The bottom line is a warning that the last economic collapse didn't just happen, it was forced, they report.
They explain the machination consumers have seen at the highest levels of finance isn't just some cyclical phase the nation is enduring, but a capital crime, and the murder victim is the nation's wealth – "Hundreds of billions, even trillions of dollars – destroyed in order to enrich and empower beyond imagination a ruling elite of 'Killionaires' whose membership will shock even seasoned political observers."
The authors combed the wreckage of the U.S. economy for their evidence of sabotage, and now are revealing a billionaire financial complex spanning several presidential administrations that set out in conscious conspiracy to kill individual initiative in their wealth grab.
They also are warning that the economic turmoil isn't finished. In their last book they accurately predicted the 2008 financial collapse – to within one month and 100 points on the Dow.

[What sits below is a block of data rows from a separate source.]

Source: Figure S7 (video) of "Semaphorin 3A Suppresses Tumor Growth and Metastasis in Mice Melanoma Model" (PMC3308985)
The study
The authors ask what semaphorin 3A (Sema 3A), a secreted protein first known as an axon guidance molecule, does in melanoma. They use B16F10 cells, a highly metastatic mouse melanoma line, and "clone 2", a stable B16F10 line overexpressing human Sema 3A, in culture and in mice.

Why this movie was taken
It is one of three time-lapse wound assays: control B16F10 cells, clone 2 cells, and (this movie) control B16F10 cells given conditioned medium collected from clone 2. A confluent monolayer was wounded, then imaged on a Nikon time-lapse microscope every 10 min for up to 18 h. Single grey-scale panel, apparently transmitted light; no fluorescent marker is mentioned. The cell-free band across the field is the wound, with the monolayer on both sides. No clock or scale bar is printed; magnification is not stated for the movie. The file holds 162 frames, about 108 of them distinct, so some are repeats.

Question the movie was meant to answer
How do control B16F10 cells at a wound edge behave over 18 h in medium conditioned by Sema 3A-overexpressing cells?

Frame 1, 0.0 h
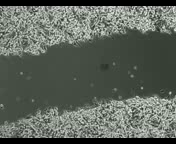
A confluent sheet of B16F10 mouse melanoma cells has just lost a strip of neighbours, so cells along both margins now face open substrate. In other wounded cultures, such cells polarise toward the space: Rac and Arp2/3 drive actin-rich lamellipodia, integrins form new adhesions, and myosin pulls the body forward. Melanoma cells often hold their neighbours loosely, so they may advance individually as well as in a sheet, and division over 18 h could add to closure.

The experiment asks whether what clone 2 secretes can alter this response in control cells. In other cells, Sema 3A binds neuropilin-1 with plexin-A co-receptors, weakening integrin adhesion and remodelling actin, which collapses growth cones. Here it would probably restrain migration, although conditioned medium carries other factors too, and this movie must be compared with the untreated control.

At this moment the cells have barely begun to respond, if at all. They remain densely packed up to two ragged margins, with no broad protrusions resolvable at this magnification, and the wound between them spans roughly half the imaged height. The few small, rounded, refractile bodies in the gap are probably cells or fragments dislodged by wounding; none looks spread on the substrate.

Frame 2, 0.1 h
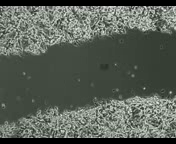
The margin cells have not yet advanced: both edges of the sheet keep the same contours, notches and bulges as at the start. That is expected after one imaging interval of about ten minutes. In other wounded cultures, calcium and kinase signals and the first actin ruffles can arise within minutes, but building adhesions and hauling cell bodies forward takes longer. Any such early signalling would be invisible here, so this stillness says nothing yet about Sema 3A.

The small refractile bodies in the wound do move, but unevenly. Several have shifted a short way in roughly the same direction along the gap, while others have barely moved. This shared, passive-looking drift, without spreading or change of shape, supports the earlier reading that many are loose cells or fragments carried by the medium, rather than migrating melanoma cells. Those that stay put may be resting on, or weakly attached to, the substrate.

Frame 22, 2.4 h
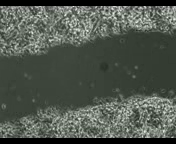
The margin cells seem to be loosening, but neither front has advanced in over two hours; on average the wound is as wide as at the start. In the untreated companion movie the gap has also narrowed by only about 3% at this time, so the early stall is probably an ordinary lag while cells build adhesions, and says little about Sema 3A. Along the lower margin, the front cells lose their crisp, refractile look and form a paler fringe, probably by flattening, although a softer focus contributes. Elongated cells tilted toward the gap in the upper sheet were already there at the start.

One rounded body lying just off the lower margin joins it from about 1 h and is drawn into a narrow wedge by 2.0 h. It may be a dislodged cell that attaches and spreads beside its neighbours, or a margin cell reaching out to it. Most bodies farther out settle after a small early drift, and none clearly spreads.

Inside the lower sheet, two patches a few cells across darken, one by 1 h and the other by 2.4 h, yet stay brighter than bare substrate. Cells there have probably flattened or moved apart, so the sheet is reorganising behind its still front.

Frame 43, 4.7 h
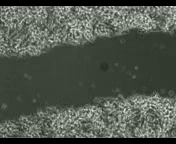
The melanoma cells are motile inside the sheet but turn little of that movement into wound closure: the gap is only about 3% narrower than at the start. Behind both margins the cell pattern keeps rearranging: diagonal files develop behind one stretch of the upper edge, and curved, whorl-like arrangements appear in each sheet by 4.7 h. The lower whorl lies where one of the thin patches had opened, and that patch is beginning to fill again. Crowded, elongated cells probably align as they slide past one another, so the stalled front does not reflect general paralysis.

The edge changes are local. The sharp step in the upper margin softens into a slope from about 3 h, as cells fill the notch, probably by spreading or small lateral moves. Along parts of the lower margin, textured cell bodies occupy the former pale fringe, a gain of about a cell's width at most. The wedge-shaped process seen earlier persists but has not led a column of cells outward.

In the untreated companion movie the gap has narrowed by about 14% by this time, so a lag normal for this line no longer explains the stall fully. Weak substrate adhesion or unstable protrusions, as Sema 3A might cause, would fit, as would another factor in the medium. The loose bodies away from the margins still do not spread.

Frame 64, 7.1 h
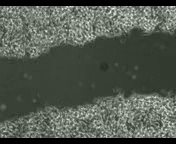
The melanoma cells are reshaping their margins more than advancing them, and the wound stays almost as wide as at 4.7 h, with about 94% of the starting gap open. Along the lower margin, a pointed projection persists until about 6.3 h, then subsides into a smooth, shallow arc by 7.1 h, while a gap opens beside a neighbouring process. In the upper margin, a notch deepens from about 5.5 h next to a smooth, curved rim. Front cells are probably pulling tangentially on one another, through actomyosin tension or by aligning along the edge, so protrusions are balanced by retraction. Edge tension alone is an ordinary feature of wounds, but the untreated companion wound is already down to about two-thirds of its width, so something here keeps protrusions from holding. Weak substrate adhesion under Sema 3A would do so.

Behind the front, the whorls seen at 4.7 h loosen, and the two thin patches in the lower sheet largely refill. Neighbouring cells probably spread or move into them, so cells keep exchanging positions.

Two ring-like bodies beside the lower margin lose their sharp outlines, and one comes to abut the sheet. They may be attaching or shifting focus; most other loose bodies stay unspread.

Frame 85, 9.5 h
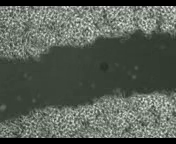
The melanoma cells are now edging into the wound, but slowly and unevenly: over 2.4 hours the gap loses only about 3% of its starting width, less than a cell's width on average and about one at the most active places. In the upper sheet, a small pointed group pushes out by about 8.3 h and blunts by 9.5 h while keeping its ground. Farther along, the notch becomes shallower and its smooth rim breaks into lobes. The smooth arc on the lower margin likewise roughens from about 8.7 h, and fine strands appear in the gap beside the neighbouring process by 9.5 h. Tangential tension has probably eased locally, letting individual cells protrude, though no leader cell or detached migrant is evident.

Behind the fronts, elongated files give way to a finer, more even texture, and a dark seam in the upper sheet closes. Crowding, division or cell rounding could explain this; focus may contribute, and no division is resolvable.

Slow but retained advance argues against complete arrest of motility. Yet about nine-tenths of the gap is still open, whereas the untreated companion wound has closed by more than half, so restraint by something in the medium is likely. The isolated bodies still do not spread.

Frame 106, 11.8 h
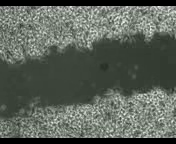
The melanoma cells are switching from reshaping their margins to pushing out in small groups. In the upper sheet, the lobes seen at 9.5 h sharpen into blunt, finger-like clusters from about 10.6 h, and by 11.8 h several stand a cell's width or more ahead of the clefts between them. In the lower sheet, one mound grows steadily outward, while fine strands on another stretch, visible by 10.2 h, become a small projecting cluster where a loose body had lain. The smooth stretch between them barely moves.

Front cells with stable adhesions probably pull close neighbours along, while weak melanoma cell contacts and local edge tension leave intervening cells behind. Crowding from division could also push, though no division is resolvable.

The gains are mostly kept, yet the wound is only modestly narrower. The conditioned medium therefore does not block protrusion; if Sema 3A restrains these cells, it does so partially, or its effect may be waning. Most isolated bodies still fail to spread.

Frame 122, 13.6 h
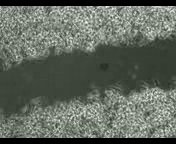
The melanoma cells are now turning separate small groups into a broader advance, and the wound narrows faster than in any earlier interval, by about 6% of its starting width per hour. In the upper sheet, lagging cells fill the clefts between the lobes seen at 11.8 h. By 12.7 h, one lobe curves toward its neighbour around a small cell-free pocket, which remains only as a dark spot within the sheet at 13.6 h. In the lower sheet, the smooth stretch that had lagged roughens and moves forward from about 13.0 h, while a rounded cluster grows out beside it.

Cells already attached ahead probably pull their neighbours forward and release the tension that kept those stretches straight; crowding from behind could contribute. Fine slanted strands lengthen ahead of the lower mounds from 12.2 h and may be thin protrusions, although compression could exaggerate them.

This broader gain argues against a fixed, complete block. Restraint is still plain, because the untreated companion wound has just closed while about 70% of this gap remains open. The main difference so far is a delayed start, together with a slower advance. The paired bodies in mid-wound still do not spread.

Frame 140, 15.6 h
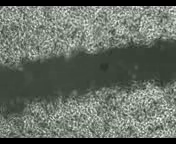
The melanoma cells keep advancing as a connected front, somewhat more slowly than in the previous two hours, mainly because lagging groups catch up with those already ahead. In the lower sheet, the cleft between two mounds shallows by 14.3 h and is filled by about 15.0 h. Textured cell bodies then occupy much of the ground where the slanted strands had lain. That supports the strands being thin protrusions that the bodies followed, although compression could mimic some of their striping. In the upper sheet, one leading lobe barely moves while cells on both sides draw nearly level, softening its steep flank into a slope.

Protruding cells probably gain traction beside neighbours already anchored ahead, while edge tension slows the most advanced points. Advance is still uneven: a stretch of the lower sheet trails behind the rest, although compression sharpens the step between them.

Both sheets contribute, the lower one more, yet over 60% of the original gap remains open. The conditioned medium permits sustained, cohesive migration but not the closure that untreated cells in the companion movie had already completed by about 13.5 h. The paired bodies remain unspread as the front nears them.

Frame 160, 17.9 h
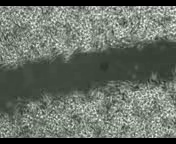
The melanoma cells now close the wound mostly from the lower sheet, whose front gains up to about a cell's width or a little more, while the upper sheet nearly stalls. Overall closure slows to about 2% of the starting width per hour. Compression makes the fronts appear to move in steps about two cells wide, so part of the upper stall may be exaggerated. Much of the trailing lower stretch is filled by 16.8 h, so lagging cells again catch up with neighbours already anchored ahead. Farther along, the lower edge creeps forward and a narrow, spiky group stands out by 17.6 h, probably newly protruding front cells, although compression may exaggerate its strands.

In the upper sheet, one lobe sharpens into a point and holds its place while its neighbours level off. Edge tension or weak traction probably limits it, because protrusion there does not yet draw the margin forward.

After nearly 18 h close to three-fifths of the original gap remains, with no widespread scattering. The conditioned medium therefore permits slow, cohesive migration, and its early loss of pace argues against a simple, steady recovery from an inhibitor that is running out. The paired bodies stay unspread even beside the advancing front, consistent with poorly attached or dead cells.

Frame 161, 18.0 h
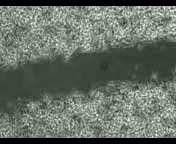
The melanoma cells make no measurable advance in this last interval of about ten minutes. The pointed lobe of the upper sheet, its neighbouring slope and the spiky group on the lower margin all keep their places. At the pace of the past hours, roughly a cell's width in two hours or more, a front would move too little to resolve here, so this stillness does not show that migration has stopped. Fine texture behind the upper margin does shift, probably because crowded cells still jostle, though compression could produce much of it.

The movie therefore ends with a wound still open along its whole length, after a long lag and then slow, uneven but largely cohesive advance. Control cells in this conditioned medium can protrude and migrate, but the same line without it closed its wound hours earlier in the companion movie, so this slowness is probably not its normal pace. Weakened adhesion through neuropilin-1 and plexin-A could explain the delay, but the movie cannot separate Sema 3A from other secreted factors or from medium depleted by the cells that conditioned it.

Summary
Wounding frees margin cells of a B16F10 sheet to protrude onto open substrate. Closure needs protrusions to adhere and pull cell bodies, while neighbours follow and edge tension resists. Those mechanisms are known from other cultures and are not resolved here.

For about 7 h the sheets barely advanced, and 94% of the gap was still open. Cells still moved within them: two thin patches opened in the lower sheet by 1-2.4 h and refilled, and files and whorls formed by 4.7 h and later dissolved. Margins changed shape and some projections subsided. By 9.5 h the gap had narrowed by about a tenth. From about 10.6 h small groups pushed out and kept their ground, and lagging neighbours then filled the clefts, so separate lobes became a broader front. Closure was fastest between 11.8 and 13.6 h, about 6% of the starting width per hour, then slowed to about 2% after 15.6 h, when the lower sheet did most of the work. At 18.0 h close to 60% of the original width remained open. Cells advanced mainly as connected groups. Bodies isolated in the wound never clearly spread, although a few touching the margins may have joined it.

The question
In clone 2 medium, control cells at the edge stay nearly stalled for hours, then migrate slowly, unevenly and cohesively. The frames at 0.0, 4.7 and 9.5 h show the lag; those at 15.6 and 18.0 h show the later, incomplete closure.

The companion movies show that this is slow for the line. The untreated B16F10 gap also barely changes for 2.4 h, but falls to 86% of its width at 4.7 h, 64% at 7.1 h and about 40% at 9.5 h, and is closed by about 13.5 h. Clone 2 cells start later still, at about 11-12 h, and leave roughly 65% open. The conditioned medium thus comes close to the clone's own defect, with a longer lag and a lower speed but no complete block.

This fits a secreted inhibitor such as Sema 3A acting through neuropilin-1 and plexin-A, whose signalling inactivates beta1 integrin and collapses actin in other cells (PMC6387194). In breast cancer cells, Sema 3A slowed scratch closure on dense matrix but speeded it on sparse matrix (PMC5274681), so the effect depends on context. Each condition is one wound, and other secreted factors or depleted nutrients could contribute. Conditioned medium from parental cells, and Sema 3A depletion, must decide.

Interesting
1. Most closure comes in the second half, then slows again. Waning of the medium is a weak explanation by itself, because clone 2 cells, which should keep secreting Sema 3A, also begin late and the pace here falls after 13.6 h. Cells may adapt or crowd before advancing. I am confident of the late start but not the cause, and compression makes the fronts appear to move in steps. Refresh the medium midway, deplete Sema 3A from it, and compare front speed over time.

2. The sheets cover more ground without thinning during the advance; the early thin patches had already refilled by about 9.5 h. Division may supply cells, or crowded cells may relax outward. My confidence is low to moderate, because individual cells and divisions are not resolved and focus changes the texture. Count labelled nuclei, use EdU, and block division with mitomycin C.

3. Whorls and files form while the front is stalled, one whorl where a thin patch had opened, and are gone by 9.5 h before the main advance. Cells may first slide along one another and into gaps, then redirect movement outward as edge adhesions stabilise. I am fairly sure the patterns are transient, but the link to advance is a guess. Track nuclei at higher magnification, map velocities, and image paxillin with and without Sema 3A.

Their new forecast includes a Washington-Wall Street conspiracy, an eco-terrorist link to the BP oil catastrophe, and Goldman Sachs.
(Story continues below)
"Killing Wealth, Freeing Wealth" reports that Americans need not depend on the government they support to protect them, either.
"(Obama) chose 'house upon stone' as his vision, and he told a nation that it wouldn't be easy rebuilding that house since we had 'lost trust and confidence' after years of Republican misrule," the book reports. "He's right. It won't be easy … On the very same day Timothy Geithner announced his anti-lobbyist rules he hired goldman Sachs lobbyist Mark Patterson as his chief of staff."
The authors have followed the money back to secret meetings in Silicon Valley in 2005 where these "Killionaires" conspired to create a colossal and entirely artificial market in carbon credits with the design of bilking investors of hundreds of billions of dollars when the right environmental catastrophe "could be engineered."
They went back even further, revealing from the 1960s the originas of today's political and economic problems.
And they offer suggestions, a "claw-back" strategy entrepreneurs and investors can use to face the coming years, which is expected to include more turbulence because of the continuing policy of – literally – creating money out of ink and paper.
Brown studied economics at the University of Washington under famed economist Paul Heyne, and forged his political experience working for President Reagan and Sen. Bob Dole. Now president of the Western Center for Journalism, he has authored "Obama Unmasked: Did Slick Hollywood Handlers Create the Perfect Candidate?" "Say the Right Thing," "Prince Albert: The Life and Lies of Al Gore," and "Slick Willie: Why America Cannot Trust Bill Clinton."
Troxler wrote not just speeches for Reagan but also books, "Obama Unmasked," "Hillary the Movie," "On Native Soil: The Documentary of the 9/11 Commission Report," "FahrenHYPE 9/11: Unraveling the Truth About Fahrenheit 9/11 and Michael Moore," and "Along Wit's Trail: The Humor & Wisdom of Ronald Reagan."